Sunday, June 01, 2003

The Winged Blog.

The Milwaukee Art Museum elders commissioned Spanish architect Santiago Calatrava to design a new building for them that would, among other things, attract people to come look at it. It worked exactly that way in my case. When I set out for Milwaukee last weekend, I had it in mind -- the museum with wings. "I want to see the new museum with wings," I said to Yuriko. "Don't worry, I don't plan to drag two kids around inside. I just want to see the outside."

(Probably the museum elders were thinking I'd buy a ticket and come on in, but if they want me to do that, they might consider setting up a spiffy monitored play area for Lilly, along the lines of the one Ikea has.)

Officially, the stories-tall wings are called "Brise Soleil" (Sunscreen), and they adorn the south addition to the museum, which is along the lakefront. Must sound more elegant in French than "Sunscreen," which most English-speakers are going to associate with SPF numbers.
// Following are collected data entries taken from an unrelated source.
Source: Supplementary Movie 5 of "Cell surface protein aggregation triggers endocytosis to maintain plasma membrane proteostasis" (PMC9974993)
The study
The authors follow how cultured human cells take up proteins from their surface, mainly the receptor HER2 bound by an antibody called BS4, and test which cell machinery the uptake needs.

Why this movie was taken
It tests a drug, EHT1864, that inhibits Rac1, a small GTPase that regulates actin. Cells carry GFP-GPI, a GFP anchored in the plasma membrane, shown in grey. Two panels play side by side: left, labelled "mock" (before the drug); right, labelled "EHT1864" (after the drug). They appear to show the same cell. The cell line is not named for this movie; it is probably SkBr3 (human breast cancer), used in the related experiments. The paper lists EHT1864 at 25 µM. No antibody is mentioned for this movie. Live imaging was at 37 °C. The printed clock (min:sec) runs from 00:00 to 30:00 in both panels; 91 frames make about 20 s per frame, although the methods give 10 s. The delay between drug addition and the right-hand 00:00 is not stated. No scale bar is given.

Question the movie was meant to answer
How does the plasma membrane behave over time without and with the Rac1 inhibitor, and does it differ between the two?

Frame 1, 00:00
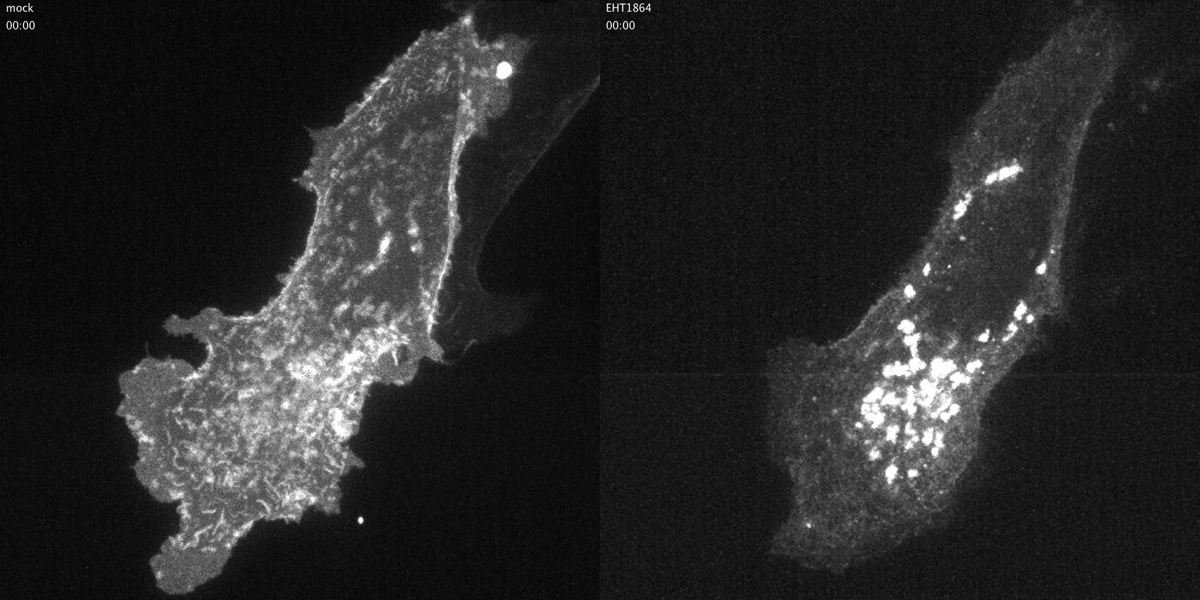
The plasma membrane of a probable breast cancer cell is made visible here by GFP-GPI, a lipid-anchored protein in its outer leaflet, so signal rises wherever membrane is folded or stacked. In such cells, active Rac1 normally recruits the WAVE complex and Arp2/3, whose branched actin pushes out thin lamellipodia and raises ruffles; ruffles that close over can engulf surface proteins and fluid. EHT1864 displaces nucleotide from Rac proteins and holds them inactive [PMC5400625], so the experiment asks how much of this membrane activity depends on them.

Before the drug, the cell looks ready for such activity: broad, thin lobes extend from its margin, short spikes project between them, and its surface carries many curved ridges, probably ruffles or microvilli-like folds. One intensely bright body, of unknown nature, sits in the thin sheet at its narrow end. A single frame cannot show whether any of this moves.

With the drug, the cell keeps its elongated outline but has a smoother margin and hardly any ridges. GFP-GPI is dim across the surface and concentrated in compact clusters, mostly in the wide end and along the sides of a dark oval that is probably the nucleus. These are probably internal compartments such as endosomes, although surface aggregates are not excluded. A second, dim cell alongside is also fainter and carries a few bright spots, so the change may not be confined to one cell. The difference already exists at 00:00. Bleaching could dim the surface, and a deeper focal plane could both hide folds and reveal compartments that were already there.

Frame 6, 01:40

It was worth driving 90 miles to see. When we went downtown to take a look at it, last Sunday afternoon, the area was lightly populated but not eerily vacant as some downtowns become on Sunday. There are a couple of good perches from which to contemplate the Brise Soleil: from a raised plaza (parking underneath) directly across Lincoln Memorial Drive, which is connected to the museum by a stylish pedestrian bridge, for one; or from the War Memorial building to the north, a view that has the advantage of excluding that '50s vintage memorial building, which may be noble in sentiment but is ugly. Either way, the new museum is framed by the blues of Lake Michigan, and the full expanse of the ornamental wings is clearly visible.
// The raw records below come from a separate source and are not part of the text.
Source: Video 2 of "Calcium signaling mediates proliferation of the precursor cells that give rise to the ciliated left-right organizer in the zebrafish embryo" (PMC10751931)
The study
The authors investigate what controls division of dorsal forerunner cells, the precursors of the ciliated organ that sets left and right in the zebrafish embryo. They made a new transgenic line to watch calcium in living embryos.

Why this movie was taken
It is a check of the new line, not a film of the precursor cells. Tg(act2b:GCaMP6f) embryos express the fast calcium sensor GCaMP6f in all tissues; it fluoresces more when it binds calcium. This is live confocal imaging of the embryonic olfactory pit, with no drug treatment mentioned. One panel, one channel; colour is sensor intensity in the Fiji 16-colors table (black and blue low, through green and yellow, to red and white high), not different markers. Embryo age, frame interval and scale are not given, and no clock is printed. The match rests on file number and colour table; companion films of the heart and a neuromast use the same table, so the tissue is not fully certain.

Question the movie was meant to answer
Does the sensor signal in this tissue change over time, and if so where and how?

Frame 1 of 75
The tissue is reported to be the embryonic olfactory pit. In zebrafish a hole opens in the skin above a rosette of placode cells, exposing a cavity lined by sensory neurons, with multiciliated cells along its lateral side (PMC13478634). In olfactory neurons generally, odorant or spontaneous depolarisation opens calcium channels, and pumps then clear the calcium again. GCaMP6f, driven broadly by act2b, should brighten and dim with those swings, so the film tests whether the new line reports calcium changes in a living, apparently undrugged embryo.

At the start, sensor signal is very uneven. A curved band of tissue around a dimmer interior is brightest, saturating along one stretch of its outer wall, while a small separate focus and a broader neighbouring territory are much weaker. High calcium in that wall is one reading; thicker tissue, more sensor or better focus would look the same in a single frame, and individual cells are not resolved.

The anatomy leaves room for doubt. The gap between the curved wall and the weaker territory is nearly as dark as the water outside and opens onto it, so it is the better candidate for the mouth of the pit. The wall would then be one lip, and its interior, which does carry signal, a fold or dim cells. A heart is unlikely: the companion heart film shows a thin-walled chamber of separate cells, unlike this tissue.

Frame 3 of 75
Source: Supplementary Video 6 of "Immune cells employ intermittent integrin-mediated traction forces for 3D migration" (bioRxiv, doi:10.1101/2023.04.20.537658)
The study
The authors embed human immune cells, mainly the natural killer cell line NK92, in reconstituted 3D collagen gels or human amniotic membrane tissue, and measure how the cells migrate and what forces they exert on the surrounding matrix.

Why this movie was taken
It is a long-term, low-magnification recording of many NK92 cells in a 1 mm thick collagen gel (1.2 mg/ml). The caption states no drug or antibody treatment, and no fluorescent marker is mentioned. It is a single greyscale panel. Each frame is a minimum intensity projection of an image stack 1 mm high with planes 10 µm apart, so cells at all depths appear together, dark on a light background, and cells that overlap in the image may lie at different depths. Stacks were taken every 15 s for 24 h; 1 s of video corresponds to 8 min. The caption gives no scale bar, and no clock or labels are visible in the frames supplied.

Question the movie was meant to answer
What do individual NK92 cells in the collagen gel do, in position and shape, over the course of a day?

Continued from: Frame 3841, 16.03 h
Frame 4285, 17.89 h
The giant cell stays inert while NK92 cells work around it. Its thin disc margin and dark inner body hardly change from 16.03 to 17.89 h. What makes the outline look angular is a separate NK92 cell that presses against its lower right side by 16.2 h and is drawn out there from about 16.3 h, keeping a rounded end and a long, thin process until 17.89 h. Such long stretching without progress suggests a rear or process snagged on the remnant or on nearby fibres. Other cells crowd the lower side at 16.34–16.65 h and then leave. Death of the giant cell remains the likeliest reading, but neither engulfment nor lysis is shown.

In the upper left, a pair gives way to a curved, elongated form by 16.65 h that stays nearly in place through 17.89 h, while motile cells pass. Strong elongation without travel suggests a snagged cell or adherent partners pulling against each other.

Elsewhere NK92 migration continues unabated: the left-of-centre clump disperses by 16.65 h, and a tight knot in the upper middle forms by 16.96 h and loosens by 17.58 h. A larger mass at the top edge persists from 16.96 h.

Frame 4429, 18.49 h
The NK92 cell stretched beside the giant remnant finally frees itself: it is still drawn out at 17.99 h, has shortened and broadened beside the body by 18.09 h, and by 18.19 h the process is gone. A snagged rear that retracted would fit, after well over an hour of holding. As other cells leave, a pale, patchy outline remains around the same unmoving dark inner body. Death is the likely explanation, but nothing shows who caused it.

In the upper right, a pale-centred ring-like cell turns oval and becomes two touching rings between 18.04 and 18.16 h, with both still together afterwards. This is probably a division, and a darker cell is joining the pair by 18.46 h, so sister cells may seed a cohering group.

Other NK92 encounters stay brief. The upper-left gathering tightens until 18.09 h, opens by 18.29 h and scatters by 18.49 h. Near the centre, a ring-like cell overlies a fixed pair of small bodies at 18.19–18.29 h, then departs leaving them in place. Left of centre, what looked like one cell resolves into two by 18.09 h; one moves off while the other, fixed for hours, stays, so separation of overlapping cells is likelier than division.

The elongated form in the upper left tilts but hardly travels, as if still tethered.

When the museum closed at 5 p.m., so did the wings. Yuriko saw it. I was en route to our car and back to fetch the forgotten camera. When I got back, I looked at the structure and thought, something's different. The wings had closed up something like the way butterflies' wings do, with both of them pointing more or less straight back. I wish I had seen them move, but seeing them in a changed position so suddenly was almost as remarkable. Yuriko said they made a gradual, but perceptible, motion.